Described by the group as a unique opportunity for the Korean public to enjoy these masterpieces, the group believes that housing Lee’s collection in domestic arts institutions will also elevate the status of the country’s museums. At the same time, there are budgetary constraints for local museums to acquire these standout pieces. The value of Alberto Giacometti’s sculpture Tall Woman III (1960) in Lee’s collection, for example, is estimated at KRW 160 billion (USD 142 million), which is 33 times more than that of the annual art acquisition budget of Seoul’s National Museum of Modern and Contemporary Art (MMCA).

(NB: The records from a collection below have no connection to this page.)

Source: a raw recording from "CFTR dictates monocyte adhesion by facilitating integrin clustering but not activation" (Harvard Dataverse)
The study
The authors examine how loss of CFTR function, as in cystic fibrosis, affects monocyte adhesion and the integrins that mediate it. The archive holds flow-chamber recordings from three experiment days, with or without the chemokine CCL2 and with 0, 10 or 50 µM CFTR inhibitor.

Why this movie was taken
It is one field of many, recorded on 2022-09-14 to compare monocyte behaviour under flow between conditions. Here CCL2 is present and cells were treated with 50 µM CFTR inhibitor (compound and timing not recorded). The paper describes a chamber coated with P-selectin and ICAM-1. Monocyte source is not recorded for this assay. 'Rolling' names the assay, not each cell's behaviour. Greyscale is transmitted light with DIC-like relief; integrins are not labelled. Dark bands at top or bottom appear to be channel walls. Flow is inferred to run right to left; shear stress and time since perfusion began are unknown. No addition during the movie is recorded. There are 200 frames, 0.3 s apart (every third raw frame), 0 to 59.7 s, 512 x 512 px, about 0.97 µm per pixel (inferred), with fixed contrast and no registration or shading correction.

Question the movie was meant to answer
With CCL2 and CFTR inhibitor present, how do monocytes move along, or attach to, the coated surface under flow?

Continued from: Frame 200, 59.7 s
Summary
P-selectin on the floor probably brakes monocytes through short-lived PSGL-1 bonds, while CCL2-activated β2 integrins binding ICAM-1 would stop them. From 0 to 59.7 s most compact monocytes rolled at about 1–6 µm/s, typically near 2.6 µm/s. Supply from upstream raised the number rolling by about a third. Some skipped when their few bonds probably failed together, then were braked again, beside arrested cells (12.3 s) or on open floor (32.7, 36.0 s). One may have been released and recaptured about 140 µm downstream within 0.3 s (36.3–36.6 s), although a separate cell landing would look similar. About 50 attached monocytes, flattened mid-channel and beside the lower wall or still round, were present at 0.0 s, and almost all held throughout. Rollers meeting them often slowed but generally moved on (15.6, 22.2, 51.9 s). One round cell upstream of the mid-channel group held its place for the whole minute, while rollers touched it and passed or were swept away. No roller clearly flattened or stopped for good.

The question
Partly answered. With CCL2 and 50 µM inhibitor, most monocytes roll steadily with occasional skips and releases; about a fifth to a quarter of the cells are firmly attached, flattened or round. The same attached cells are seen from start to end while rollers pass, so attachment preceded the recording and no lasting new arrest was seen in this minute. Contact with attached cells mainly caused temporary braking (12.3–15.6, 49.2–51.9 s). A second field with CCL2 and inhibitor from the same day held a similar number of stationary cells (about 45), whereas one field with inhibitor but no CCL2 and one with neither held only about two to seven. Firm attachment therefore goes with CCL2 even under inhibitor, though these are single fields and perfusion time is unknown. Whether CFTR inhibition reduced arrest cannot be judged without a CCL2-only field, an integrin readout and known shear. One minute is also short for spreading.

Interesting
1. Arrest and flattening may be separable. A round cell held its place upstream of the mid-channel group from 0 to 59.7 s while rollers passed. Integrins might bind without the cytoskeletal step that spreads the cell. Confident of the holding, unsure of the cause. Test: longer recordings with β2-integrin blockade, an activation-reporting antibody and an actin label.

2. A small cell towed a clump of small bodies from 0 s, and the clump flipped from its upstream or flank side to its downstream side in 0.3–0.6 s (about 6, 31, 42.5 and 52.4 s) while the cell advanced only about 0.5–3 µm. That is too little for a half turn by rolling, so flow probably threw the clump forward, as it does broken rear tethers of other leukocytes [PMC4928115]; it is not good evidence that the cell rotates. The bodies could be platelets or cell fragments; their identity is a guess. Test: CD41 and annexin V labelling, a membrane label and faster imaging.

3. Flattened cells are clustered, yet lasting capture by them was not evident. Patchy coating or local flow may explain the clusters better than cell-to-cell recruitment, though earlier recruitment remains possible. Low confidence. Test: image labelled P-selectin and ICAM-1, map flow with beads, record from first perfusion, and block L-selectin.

Lee’s collection of Korean antiques, including 30 deemed as National Treasures by the South Korean government, will likely be donated to institutions such as Seoul’s National Museum of Korea, due to a law that prohibits the overseas sale of domestically produced antiques.

Meanwhile, other sources reporting on talk from local art and business circles claim that the majority of Lee’s collection will be donated to the aforementioned museums as well as the family’s Leeum Samsung Museum of Art, in Seoul, and the Ho-Am Art Museum, in Yongin. According to Pulse News, Lee’s family will announce the results of the collection’s appraisal—which began in December 2020 and involved three appraisal groups—this week, while the family’s decision regarding the collection’s fate will be announced in due course.

Martine Ma is an editorial intern at ArtAsiaPacific.